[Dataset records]
################
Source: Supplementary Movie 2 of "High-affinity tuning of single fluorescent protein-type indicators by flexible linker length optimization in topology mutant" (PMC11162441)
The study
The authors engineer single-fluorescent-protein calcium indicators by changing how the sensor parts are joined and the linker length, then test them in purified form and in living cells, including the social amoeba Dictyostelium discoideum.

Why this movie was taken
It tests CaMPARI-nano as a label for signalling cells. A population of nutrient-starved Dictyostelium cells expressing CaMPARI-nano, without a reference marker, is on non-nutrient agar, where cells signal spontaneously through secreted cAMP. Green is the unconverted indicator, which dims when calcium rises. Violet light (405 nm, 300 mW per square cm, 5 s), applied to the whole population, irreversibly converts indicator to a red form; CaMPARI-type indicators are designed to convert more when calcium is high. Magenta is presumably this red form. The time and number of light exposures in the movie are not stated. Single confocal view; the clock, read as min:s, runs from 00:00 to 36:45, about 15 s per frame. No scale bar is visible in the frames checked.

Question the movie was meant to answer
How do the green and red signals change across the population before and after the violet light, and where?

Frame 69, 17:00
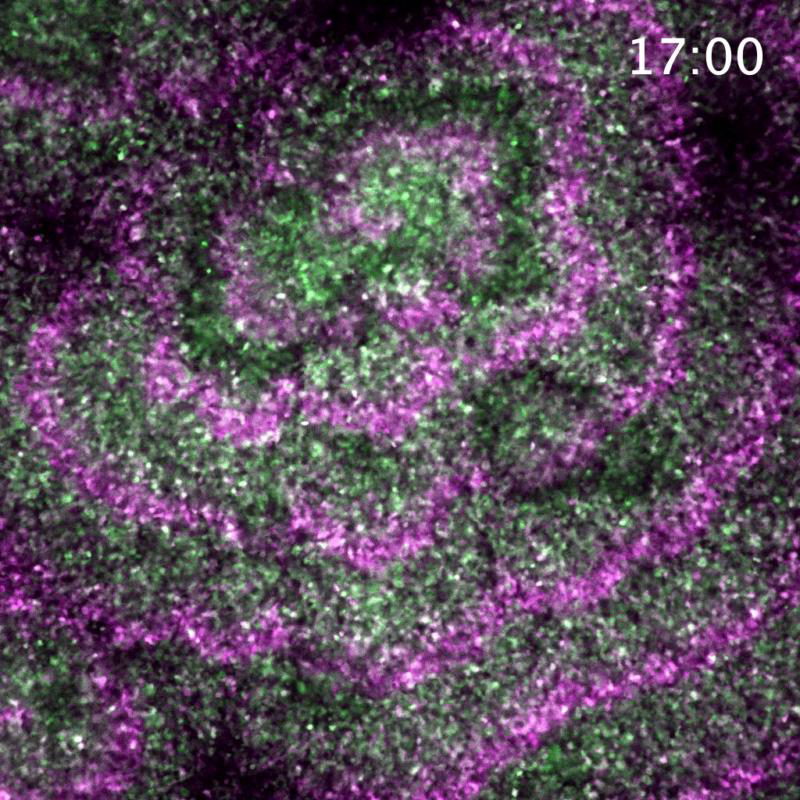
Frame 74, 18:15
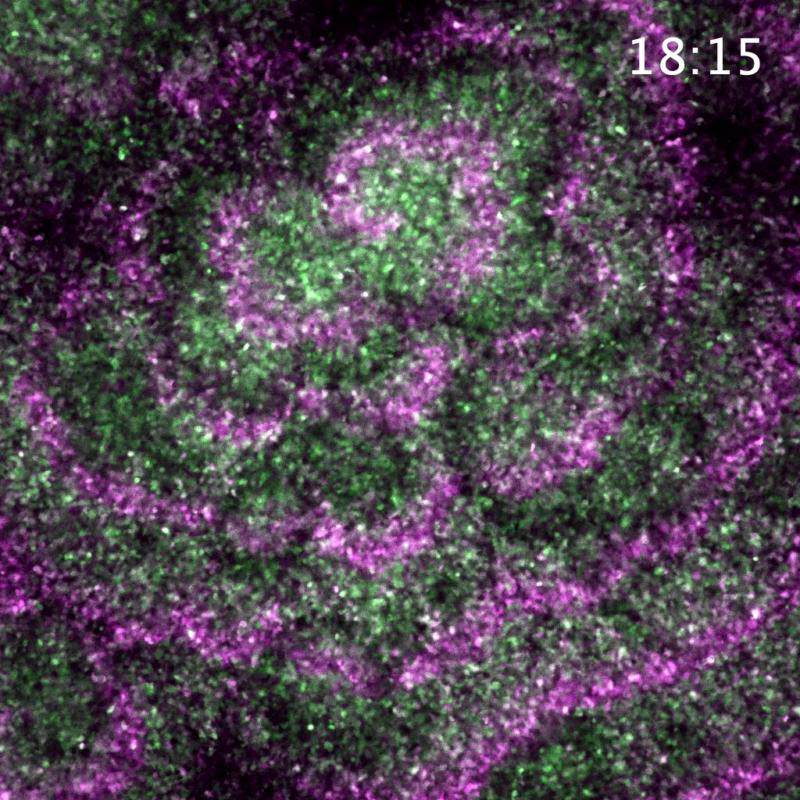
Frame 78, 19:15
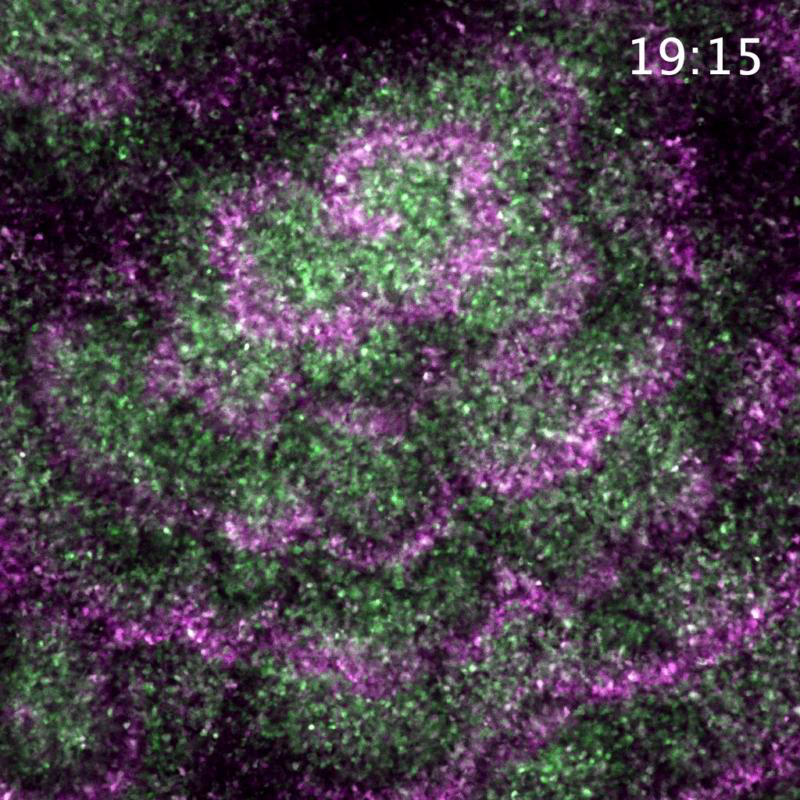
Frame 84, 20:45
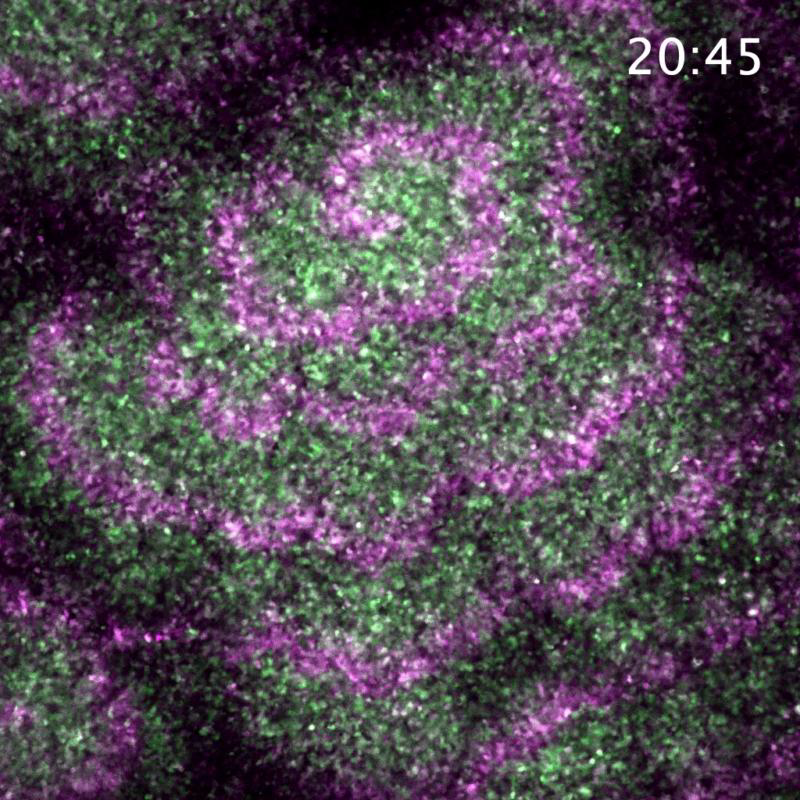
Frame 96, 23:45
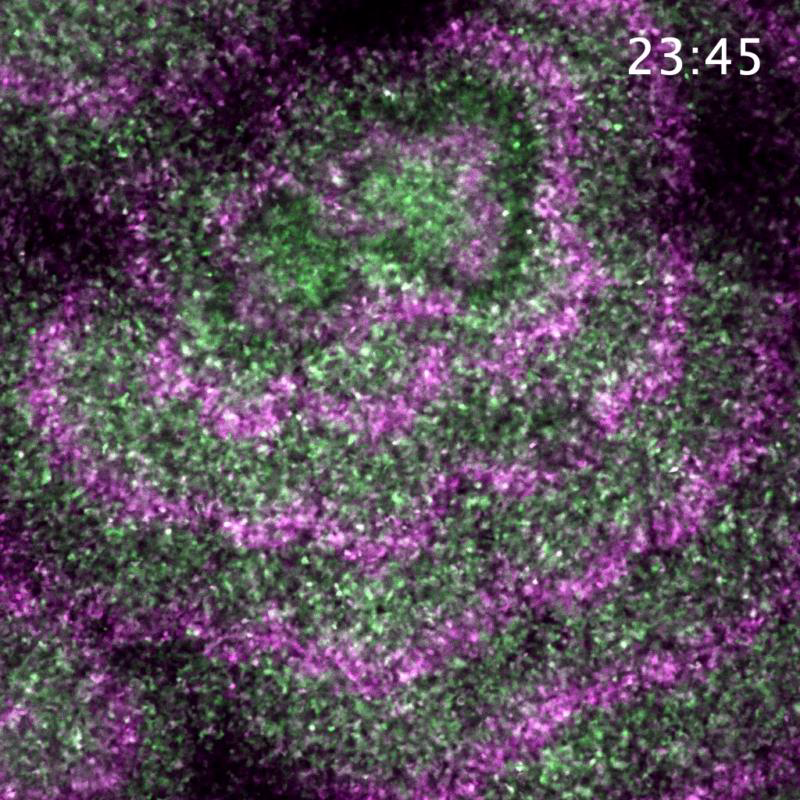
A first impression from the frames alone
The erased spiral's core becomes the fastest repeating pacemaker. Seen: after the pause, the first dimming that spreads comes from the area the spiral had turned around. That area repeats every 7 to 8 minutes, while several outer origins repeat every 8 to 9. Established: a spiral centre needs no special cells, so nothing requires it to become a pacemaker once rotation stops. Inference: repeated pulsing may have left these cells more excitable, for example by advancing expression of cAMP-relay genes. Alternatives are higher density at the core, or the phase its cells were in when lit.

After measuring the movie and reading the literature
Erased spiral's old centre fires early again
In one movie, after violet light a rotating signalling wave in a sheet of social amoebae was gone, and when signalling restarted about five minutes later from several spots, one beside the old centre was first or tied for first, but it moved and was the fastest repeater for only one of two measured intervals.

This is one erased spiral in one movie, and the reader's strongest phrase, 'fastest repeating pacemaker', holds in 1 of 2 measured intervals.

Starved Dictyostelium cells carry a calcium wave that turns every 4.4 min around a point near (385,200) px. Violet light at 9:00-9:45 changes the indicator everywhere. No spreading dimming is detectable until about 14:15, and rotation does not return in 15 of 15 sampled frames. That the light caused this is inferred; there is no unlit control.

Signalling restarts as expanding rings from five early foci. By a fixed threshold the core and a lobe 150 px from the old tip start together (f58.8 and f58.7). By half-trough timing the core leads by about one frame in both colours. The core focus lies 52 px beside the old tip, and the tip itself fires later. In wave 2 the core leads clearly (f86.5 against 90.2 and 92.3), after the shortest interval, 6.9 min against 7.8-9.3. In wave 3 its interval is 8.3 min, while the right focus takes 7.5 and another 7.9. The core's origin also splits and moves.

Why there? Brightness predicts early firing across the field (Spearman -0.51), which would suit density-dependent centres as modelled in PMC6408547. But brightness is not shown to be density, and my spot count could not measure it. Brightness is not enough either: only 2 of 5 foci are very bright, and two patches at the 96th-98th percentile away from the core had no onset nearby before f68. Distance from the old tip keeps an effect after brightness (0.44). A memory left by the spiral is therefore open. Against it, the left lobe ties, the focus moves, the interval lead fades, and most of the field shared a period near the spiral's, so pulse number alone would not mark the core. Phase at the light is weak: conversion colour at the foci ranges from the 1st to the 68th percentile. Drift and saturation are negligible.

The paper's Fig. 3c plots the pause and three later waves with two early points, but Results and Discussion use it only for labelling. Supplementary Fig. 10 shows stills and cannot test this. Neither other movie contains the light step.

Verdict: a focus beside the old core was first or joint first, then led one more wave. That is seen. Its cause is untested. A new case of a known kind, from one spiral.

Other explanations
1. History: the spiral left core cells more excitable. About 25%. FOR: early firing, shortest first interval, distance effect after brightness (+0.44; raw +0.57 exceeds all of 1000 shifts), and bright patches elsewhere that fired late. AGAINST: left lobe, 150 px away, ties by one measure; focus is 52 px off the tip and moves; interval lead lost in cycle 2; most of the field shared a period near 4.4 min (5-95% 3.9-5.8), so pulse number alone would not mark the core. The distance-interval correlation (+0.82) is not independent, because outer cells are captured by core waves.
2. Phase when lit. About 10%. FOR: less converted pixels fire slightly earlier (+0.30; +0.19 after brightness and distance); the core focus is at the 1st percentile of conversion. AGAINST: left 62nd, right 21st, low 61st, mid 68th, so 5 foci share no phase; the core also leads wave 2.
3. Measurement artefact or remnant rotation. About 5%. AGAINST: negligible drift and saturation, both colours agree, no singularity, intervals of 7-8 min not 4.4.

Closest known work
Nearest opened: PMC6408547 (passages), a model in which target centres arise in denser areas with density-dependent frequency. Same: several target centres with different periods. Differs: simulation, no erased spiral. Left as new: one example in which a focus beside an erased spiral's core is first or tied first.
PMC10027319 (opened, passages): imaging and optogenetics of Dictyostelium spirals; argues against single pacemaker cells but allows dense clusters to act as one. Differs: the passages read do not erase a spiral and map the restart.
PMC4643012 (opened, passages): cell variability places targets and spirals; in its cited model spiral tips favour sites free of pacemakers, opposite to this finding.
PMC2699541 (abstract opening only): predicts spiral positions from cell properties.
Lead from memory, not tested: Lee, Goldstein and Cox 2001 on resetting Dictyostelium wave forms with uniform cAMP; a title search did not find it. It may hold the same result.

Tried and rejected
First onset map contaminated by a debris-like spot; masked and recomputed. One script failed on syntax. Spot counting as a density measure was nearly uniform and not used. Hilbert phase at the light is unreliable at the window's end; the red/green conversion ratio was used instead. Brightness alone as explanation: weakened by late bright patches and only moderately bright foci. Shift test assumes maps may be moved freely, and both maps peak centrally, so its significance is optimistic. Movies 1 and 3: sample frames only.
################
Output, line for line and exactly, the records above from their first line through the one with "Frame 96, 23:45", both ends included, but no pictures.

Source: Supplementary Movie 2 of "High-affinity tuning of single fluorescent protein-type indicators by flexible linker length optimization in topology mutant" (PMC11162441)
The study
The authors engineer single-fluorescent-protein calcium indicators by changing how the sensor parts are joined and the linker length, then test them in purified form and in living cells, including the social amoeba Dictyostelium discoideum.

Why this movie was taken
It tests CaMPARI-nano as a label for signalling cells. A population of nutrient-starved Dictyostelium cells expressing CaMPARI-nano, without a reference marker, is on non-nutrient agar, where cells signal spontaneously through secreted cAMP. Green is the unconverted indicator, which dims when calcium rises. Violet light (405 nm, 300 mW per square cm, 5 s), applied to the whole population, irreversibly converts indicator to a red form; CaMPARI-type indicators are designed to convert more when calcium is high. Magenta is presumably this red form. The time and number of light exposures in the movie are not stated. Single confocal view; the clock, read as min:s, runs from 00:00 to 36:45, about 15 s per frame. No scale bar is visible in the frames checked.

Question the movie was meant to answer
How do the green and red signals change across the population before and after the violet light, and where?

Frame 69, 17:00
Frame 74, 18:15
Frame 78, 19:15
Frame 84, 20:45
Frame 96, 23:45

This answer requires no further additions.